As Savannah Guthrie grilled Donald Trump on QAnon at Trump’s town hall event, he did his usual lying and dodging and then whined to Guthrie about Antifa and asked her: “Why aren’t you asking Joe Biden questions about, why doesn’t he condemn Antifa?”
Let’s settle this. Joe Biden does not have to denounce Antifa. He’s done so, anyway, but even if he hadn’t, he has utterly no responsibility to do so, and since this appears to be an attack line Trump might amp up in these waning days, it’s important for people to understand why.
It’s important because it probably sounds to your average person like a fair equivalence. Okay. Trump has to denounce Proud Boys on the right. Fair enough. So Biden should also denounce Antifa on the left. Makes sense. Actually it doesn’t—and this is the kind of ideological sleight of hand the right pulls all time.
Why doesn’t Biden have to denounce Antifa? It’s very simple. Antifa doesn’t support him. Antifa, as you probably know, is not an organized, top-down outfit with a clear hierarchy. It’s a loose confederation of mostly far-left groups that believe left-wing violence is justified against racist and fascist groups on the right that use violence. They’re also, generally speaking, against capitalism and against police forces and what they’d call the violence of the state.
They don’t support Joe Biden. They don’t support the Democratic Party. Lots of of them can barely stand Bernie Sanders. For the most part, Antifa activists are on the far left. The far left despises the Democratic Party. In fact, people on the far left often hate the Democrats more than they hate the Republicans in this country, for the simple reason that the Democrats are part of a system that they fundamentally oppose and believe should be destroyed, and the Democrats, who make nice promises and talk pretty about race and justice and so on, are the smiling, benign face of a corrupt, violent system and are therefore more insidious than Republicans, who at least are honest about the inherently racist, oppressive nature of the system.

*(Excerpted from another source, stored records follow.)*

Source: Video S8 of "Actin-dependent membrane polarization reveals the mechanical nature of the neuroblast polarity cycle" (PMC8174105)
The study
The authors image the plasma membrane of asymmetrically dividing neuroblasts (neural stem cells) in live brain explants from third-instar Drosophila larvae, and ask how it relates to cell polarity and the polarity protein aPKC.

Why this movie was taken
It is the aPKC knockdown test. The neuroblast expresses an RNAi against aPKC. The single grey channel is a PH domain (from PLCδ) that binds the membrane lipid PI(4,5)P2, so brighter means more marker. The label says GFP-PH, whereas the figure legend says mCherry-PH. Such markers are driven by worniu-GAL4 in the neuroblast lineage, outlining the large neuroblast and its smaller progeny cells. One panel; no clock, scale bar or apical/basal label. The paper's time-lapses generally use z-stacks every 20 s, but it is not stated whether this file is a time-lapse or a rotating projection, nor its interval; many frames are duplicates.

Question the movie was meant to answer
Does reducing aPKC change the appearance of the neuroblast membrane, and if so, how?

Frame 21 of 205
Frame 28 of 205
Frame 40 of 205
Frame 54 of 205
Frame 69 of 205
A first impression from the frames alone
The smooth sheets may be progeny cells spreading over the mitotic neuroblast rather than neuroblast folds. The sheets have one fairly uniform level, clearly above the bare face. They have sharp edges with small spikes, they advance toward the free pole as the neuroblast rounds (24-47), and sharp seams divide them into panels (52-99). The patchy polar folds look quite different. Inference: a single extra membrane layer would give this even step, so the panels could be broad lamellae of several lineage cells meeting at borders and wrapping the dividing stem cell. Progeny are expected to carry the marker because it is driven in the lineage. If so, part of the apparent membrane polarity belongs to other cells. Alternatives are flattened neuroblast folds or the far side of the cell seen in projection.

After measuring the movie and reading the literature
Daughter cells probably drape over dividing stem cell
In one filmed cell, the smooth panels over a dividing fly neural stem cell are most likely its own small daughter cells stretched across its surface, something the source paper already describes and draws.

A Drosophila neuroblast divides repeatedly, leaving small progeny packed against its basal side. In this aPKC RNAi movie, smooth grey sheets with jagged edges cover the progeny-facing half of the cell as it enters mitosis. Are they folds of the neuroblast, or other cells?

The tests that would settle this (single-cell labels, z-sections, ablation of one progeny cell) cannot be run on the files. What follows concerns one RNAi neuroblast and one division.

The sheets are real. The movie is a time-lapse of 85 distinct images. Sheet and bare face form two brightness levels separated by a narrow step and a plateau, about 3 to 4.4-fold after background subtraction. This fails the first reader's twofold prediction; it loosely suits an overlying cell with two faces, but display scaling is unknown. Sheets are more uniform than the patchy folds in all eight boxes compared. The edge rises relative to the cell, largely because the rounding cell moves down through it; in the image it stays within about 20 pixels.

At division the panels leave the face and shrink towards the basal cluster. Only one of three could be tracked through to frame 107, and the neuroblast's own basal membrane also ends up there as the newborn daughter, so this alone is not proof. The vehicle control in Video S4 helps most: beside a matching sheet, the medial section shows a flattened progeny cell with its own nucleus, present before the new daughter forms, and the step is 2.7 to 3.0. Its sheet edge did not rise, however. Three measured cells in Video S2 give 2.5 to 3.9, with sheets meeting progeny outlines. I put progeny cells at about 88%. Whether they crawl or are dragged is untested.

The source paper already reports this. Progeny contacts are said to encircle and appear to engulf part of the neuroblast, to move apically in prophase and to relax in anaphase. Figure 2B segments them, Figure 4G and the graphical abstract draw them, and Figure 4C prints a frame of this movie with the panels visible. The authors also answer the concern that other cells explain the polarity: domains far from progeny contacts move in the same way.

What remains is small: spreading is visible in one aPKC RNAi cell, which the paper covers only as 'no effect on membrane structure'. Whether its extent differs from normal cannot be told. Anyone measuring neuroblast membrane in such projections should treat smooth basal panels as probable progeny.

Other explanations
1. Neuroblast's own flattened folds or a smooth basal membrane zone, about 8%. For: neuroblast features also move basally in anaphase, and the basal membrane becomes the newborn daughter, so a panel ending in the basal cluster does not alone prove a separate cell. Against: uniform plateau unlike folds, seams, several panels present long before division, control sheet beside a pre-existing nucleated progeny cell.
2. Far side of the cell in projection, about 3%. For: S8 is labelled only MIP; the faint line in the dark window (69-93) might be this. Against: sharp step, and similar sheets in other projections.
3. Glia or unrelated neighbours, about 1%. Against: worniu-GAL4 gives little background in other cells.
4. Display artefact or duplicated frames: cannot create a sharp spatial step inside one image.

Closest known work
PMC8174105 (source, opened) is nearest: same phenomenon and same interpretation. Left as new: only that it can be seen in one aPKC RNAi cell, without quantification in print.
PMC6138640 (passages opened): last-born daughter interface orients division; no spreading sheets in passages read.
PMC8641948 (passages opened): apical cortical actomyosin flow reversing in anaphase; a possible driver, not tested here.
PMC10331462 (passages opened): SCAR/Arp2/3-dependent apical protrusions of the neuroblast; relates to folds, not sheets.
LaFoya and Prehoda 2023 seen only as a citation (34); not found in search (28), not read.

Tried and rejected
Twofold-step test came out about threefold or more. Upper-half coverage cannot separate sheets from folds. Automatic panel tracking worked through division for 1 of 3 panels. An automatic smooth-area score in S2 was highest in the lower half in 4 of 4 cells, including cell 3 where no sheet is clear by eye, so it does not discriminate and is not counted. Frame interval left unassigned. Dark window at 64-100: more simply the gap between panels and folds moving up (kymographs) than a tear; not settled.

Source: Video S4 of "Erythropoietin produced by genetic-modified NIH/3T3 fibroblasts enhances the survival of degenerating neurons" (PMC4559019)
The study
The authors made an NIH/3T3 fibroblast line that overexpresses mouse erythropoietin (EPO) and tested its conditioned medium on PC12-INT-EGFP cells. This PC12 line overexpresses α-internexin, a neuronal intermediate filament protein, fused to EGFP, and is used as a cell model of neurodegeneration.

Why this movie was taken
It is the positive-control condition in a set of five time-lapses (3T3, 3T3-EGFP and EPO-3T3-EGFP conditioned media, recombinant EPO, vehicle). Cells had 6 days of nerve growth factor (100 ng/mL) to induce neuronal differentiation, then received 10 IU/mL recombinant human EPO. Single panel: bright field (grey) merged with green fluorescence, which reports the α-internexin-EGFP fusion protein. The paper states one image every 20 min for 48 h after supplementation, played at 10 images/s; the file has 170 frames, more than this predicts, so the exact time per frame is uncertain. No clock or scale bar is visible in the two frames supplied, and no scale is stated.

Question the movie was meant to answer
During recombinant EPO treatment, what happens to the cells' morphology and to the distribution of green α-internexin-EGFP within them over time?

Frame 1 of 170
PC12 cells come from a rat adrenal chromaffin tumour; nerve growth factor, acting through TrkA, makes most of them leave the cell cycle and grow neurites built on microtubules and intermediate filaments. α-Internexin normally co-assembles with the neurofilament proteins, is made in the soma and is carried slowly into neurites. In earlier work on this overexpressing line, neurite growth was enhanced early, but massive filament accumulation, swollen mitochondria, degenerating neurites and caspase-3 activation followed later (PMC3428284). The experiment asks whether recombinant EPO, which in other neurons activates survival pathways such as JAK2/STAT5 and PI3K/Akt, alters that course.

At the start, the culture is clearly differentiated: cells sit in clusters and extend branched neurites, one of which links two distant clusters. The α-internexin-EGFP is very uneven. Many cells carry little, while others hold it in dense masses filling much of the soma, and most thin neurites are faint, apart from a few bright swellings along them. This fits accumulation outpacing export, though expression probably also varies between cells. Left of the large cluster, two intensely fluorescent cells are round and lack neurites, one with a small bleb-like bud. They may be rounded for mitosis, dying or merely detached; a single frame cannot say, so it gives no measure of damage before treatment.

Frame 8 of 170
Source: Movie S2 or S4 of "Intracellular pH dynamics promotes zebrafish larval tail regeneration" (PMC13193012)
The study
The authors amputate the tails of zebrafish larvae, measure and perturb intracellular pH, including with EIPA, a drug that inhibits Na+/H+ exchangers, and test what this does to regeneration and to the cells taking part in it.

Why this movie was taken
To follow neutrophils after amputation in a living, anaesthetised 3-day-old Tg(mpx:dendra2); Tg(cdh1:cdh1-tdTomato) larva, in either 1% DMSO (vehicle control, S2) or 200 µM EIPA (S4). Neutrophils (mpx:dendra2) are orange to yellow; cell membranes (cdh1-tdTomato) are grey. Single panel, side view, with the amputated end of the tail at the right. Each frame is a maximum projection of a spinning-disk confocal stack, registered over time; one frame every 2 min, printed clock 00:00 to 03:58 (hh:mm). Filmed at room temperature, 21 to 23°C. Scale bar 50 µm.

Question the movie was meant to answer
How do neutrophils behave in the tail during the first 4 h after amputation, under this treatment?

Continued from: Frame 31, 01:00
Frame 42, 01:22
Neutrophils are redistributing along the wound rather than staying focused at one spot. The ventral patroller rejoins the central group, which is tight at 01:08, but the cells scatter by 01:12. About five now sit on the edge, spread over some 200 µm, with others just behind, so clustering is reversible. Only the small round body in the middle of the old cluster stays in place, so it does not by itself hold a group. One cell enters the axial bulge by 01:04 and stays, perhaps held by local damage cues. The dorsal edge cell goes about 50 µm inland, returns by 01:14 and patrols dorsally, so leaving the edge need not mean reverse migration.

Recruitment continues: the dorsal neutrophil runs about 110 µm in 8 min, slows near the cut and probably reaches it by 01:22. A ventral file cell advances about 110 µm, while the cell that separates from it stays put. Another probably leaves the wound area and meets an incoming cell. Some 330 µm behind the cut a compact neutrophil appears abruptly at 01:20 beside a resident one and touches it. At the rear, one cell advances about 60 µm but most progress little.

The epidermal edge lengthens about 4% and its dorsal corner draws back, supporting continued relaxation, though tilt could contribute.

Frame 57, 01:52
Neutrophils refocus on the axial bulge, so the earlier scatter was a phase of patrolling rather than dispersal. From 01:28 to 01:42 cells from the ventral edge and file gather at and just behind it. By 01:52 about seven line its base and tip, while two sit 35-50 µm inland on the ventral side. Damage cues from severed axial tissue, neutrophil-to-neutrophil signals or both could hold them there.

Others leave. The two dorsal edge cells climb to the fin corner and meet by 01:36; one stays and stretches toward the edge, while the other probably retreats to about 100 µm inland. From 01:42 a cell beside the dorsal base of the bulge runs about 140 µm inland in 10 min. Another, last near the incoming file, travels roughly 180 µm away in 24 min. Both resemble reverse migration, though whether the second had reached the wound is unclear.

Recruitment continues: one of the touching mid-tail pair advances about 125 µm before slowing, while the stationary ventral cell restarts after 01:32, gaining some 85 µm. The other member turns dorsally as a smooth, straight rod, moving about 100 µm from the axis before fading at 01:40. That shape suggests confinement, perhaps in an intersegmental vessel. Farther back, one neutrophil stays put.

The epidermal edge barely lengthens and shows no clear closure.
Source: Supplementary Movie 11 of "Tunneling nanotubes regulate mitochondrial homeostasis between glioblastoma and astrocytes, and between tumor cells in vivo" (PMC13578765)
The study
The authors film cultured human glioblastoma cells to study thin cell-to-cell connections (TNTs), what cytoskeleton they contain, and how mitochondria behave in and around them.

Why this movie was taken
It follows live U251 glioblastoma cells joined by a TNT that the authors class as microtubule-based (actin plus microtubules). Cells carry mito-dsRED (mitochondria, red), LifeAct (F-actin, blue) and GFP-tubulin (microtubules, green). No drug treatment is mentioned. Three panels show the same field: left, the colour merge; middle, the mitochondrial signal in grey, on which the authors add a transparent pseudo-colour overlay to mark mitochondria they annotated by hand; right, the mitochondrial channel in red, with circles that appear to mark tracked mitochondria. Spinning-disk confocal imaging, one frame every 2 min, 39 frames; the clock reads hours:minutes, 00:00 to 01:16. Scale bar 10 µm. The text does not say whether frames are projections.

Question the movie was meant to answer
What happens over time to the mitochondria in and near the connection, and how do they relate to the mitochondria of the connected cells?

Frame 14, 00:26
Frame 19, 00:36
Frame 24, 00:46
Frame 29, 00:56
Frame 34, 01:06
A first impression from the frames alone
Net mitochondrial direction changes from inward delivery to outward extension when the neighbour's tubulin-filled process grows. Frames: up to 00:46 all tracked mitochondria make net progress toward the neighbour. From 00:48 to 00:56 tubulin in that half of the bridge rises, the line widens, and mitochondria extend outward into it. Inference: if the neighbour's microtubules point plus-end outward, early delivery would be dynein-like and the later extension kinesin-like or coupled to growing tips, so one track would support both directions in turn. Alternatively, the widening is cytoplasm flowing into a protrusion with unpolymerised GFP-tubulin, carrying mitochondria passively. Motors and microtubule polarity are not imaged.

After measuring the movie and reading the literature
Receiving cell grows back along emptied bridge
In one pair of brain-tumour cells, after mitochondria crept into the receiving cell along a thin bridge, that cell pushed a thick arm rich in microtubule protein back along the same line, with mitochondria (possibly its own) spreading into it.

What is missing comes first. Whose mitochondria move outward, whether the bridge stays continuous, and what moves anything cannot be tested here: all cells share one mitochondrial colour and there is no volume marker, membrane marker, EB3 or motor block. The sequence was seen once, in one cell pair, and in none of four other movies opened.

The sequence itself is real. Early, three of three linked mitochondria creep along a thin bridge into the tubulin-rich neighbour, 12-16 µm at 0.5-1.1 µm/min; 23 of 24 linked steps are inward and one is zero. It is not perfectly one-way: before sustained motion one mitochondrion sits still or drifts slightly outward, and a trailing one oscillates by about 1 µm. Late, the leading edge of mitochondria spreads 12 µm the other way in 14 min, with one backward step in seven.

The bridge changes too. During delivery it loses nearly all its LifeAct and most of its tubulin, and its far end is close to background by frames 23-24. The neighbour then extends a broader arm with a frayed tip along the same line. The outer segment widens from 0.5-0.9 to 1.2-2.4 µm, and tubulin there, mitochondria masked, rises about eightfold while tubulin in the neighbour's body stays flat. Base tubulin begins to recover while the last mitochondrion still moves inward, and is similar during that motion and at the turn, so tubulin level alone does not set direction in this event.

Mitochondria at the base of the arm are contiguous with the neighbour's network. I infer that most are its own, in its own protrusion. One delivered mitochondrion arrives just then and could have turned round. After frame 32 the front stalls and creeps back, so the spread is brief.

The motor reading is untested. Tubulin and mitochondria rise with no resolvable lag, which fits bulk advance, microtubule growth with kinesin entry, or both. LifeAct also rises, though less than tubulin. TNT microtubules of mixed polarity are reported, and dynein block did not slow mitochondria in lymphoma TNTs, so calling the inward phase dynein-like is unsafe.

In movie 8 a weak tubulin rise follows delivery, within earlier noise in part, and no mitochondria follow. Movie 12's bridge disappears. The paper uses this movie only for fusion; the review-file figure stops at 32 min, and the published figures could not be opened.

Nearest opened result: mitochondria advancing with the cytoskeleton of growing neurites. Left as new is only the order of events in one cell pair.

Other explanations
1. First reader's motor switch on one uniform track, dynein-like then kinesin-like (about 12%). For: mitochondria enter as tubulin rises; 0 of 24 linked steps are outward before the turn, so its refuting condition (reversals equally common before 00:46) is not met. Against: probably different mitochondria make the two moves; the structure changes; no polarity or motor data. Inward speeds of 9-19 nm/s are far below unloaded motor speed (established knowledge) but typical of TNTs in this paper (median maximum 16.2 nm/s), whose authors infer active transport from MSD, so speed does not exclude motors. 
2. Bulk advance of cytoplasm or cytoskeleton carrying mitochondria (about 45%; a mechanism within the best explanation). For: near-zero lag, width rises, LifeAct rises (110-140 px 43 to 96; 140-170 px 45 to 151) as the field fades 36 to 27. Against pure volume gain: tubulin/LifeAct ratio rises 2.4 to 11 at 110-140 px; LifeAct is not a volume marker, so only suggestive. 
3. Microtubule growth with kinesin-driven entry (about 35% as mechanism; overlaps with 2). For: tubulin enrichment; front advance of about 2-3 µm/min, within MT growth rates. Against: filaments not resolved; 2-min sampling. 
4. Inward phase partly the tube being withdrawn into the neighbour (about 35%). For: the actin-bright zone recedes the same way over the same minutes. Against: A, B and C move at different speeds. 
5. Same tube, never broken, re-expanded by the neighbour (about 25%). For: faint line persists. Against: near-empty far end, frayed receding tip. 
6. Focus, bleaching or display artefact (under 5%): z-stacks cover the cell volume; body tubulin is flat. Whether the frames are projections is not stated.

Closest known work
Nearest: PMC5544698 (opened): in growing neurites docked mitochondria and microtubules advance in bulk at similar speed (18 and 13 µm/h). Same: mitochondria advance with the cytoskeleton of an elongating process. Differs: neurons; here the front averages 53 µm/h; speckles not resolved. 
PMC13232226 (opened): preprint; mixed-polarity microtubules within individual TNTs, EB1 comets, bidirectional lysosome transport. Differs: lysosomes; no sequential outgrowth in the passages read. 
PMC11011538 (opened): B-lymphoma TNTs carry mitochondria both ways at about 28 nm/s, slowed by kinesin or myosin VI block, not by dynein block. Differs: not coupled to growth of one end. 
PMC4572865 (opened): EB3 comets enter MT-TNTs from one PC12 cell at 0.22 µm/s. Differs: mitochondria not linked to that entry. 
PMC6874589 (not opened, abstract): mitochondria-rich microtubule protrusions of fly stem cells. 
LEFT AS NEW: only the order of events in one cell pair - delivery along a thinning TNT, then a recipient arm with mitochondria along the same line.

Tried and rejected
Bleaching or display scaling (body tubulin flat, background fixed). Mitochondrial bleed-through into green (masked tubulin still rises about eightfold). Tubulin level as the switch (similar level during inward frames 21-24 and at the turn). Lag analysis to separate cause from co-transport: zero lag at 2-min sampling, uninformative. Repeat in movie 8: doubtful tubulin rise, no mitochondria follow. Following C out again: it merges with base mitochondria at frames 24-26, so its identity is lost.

I can understand why your average person doesn’t understand this, because your average person in the United States has probably never knowingly encountered such a person. There aren’t very many of them, and you have to travel in rarefied circles even to meet such people. I used to travel in those circles, when I was young and lived in Manhattan, and my social circle ranged from liberal Democrats to Trotskyists.
If you could plot the American left on a line, it’s not a continuous line. There’s a rupture in the line, and the rupture is roughly the point at which the people who believe the system as it exists has value and can be reformed give way to the people who think the system is corrupted beyond redemption and must be overthrown. On the establishment side of the line are liberals, social democrats, and socialists. On the extreme side of the line are communists, anarchists, spartacists, and other smaller far-left tendencies.
If you could plot the American right on a line, however, there is no such break. There is no feud about capitalism, for one thing. Everybody from Maine Senator Susan Collins to Proud Boys founder Gavin McInnes supports the free-enterprise system. Some far-rightists are anarcho-capitalists, who would abolish government pretty much entirely in favor of markets.
But more to the point, racism and xenophobia, the organizing principles of the American far right, have obviously seeped—with Trump, a lot more than seeped—their way into mainstream Republicanism. The Republican Party opened that door with Barry Goldwater and the opposition to civil rights.
Yes, it is possible for people to be nonracists personally but oppose civil rights or affirmative action or high levels of legal immigration on other grounds. But the fact is, any political party that endorses those positions is sending a message to racists and xenophobes that we’ll take your support, nudge nudge wink wink, unless that party openly denounces those racists and xenophobes.
So, for example, George H.W. Bush ran a campaign in 1988 that relied on pushing racist buttons, as Lee Atwater later acknowledged. But at least Bush did explicitly and loudly denounce open racist David Duke when Duke was running for governor of Louisiana in 1991.
Trump, who sometimes issues a boilerplate denunciation when asked, more often pretends not to know who they are, and occasionally calls them “fine people” or tells them to “stand by.” Hence, they love him. Duke himself said after Charlottesville: “Thank God for Trump! That’s why we love him!”
And that is what makes it incumbent upon Trump to denounce these people. They support him.
And the far-left groups don’t support Biden. So he has no responsibility to denounce them.
Even so, he has. “Do you condemn Antifa?” he was asked by a reporter in early September. “Yes, I do, violence no matter who it is,” he replied.
Trump “denounces” white supremacy like he’s swatting a pesky fly. Everyone watching can tell he doesn’t mean it. So as Trump presses this argument, don’t be fooled by it. It’s a bogus issue. A lot of people, even reasonable and well-meaning people, might fall for it because it sounds “fair.” But it’s a total false equivalence. Trump promotes white supremacists by retweeting them and giving them oxygen, so he is to a considerable degree responsible for their influence. Biden is not responsible for Antifa in any way. It’s just one more lie.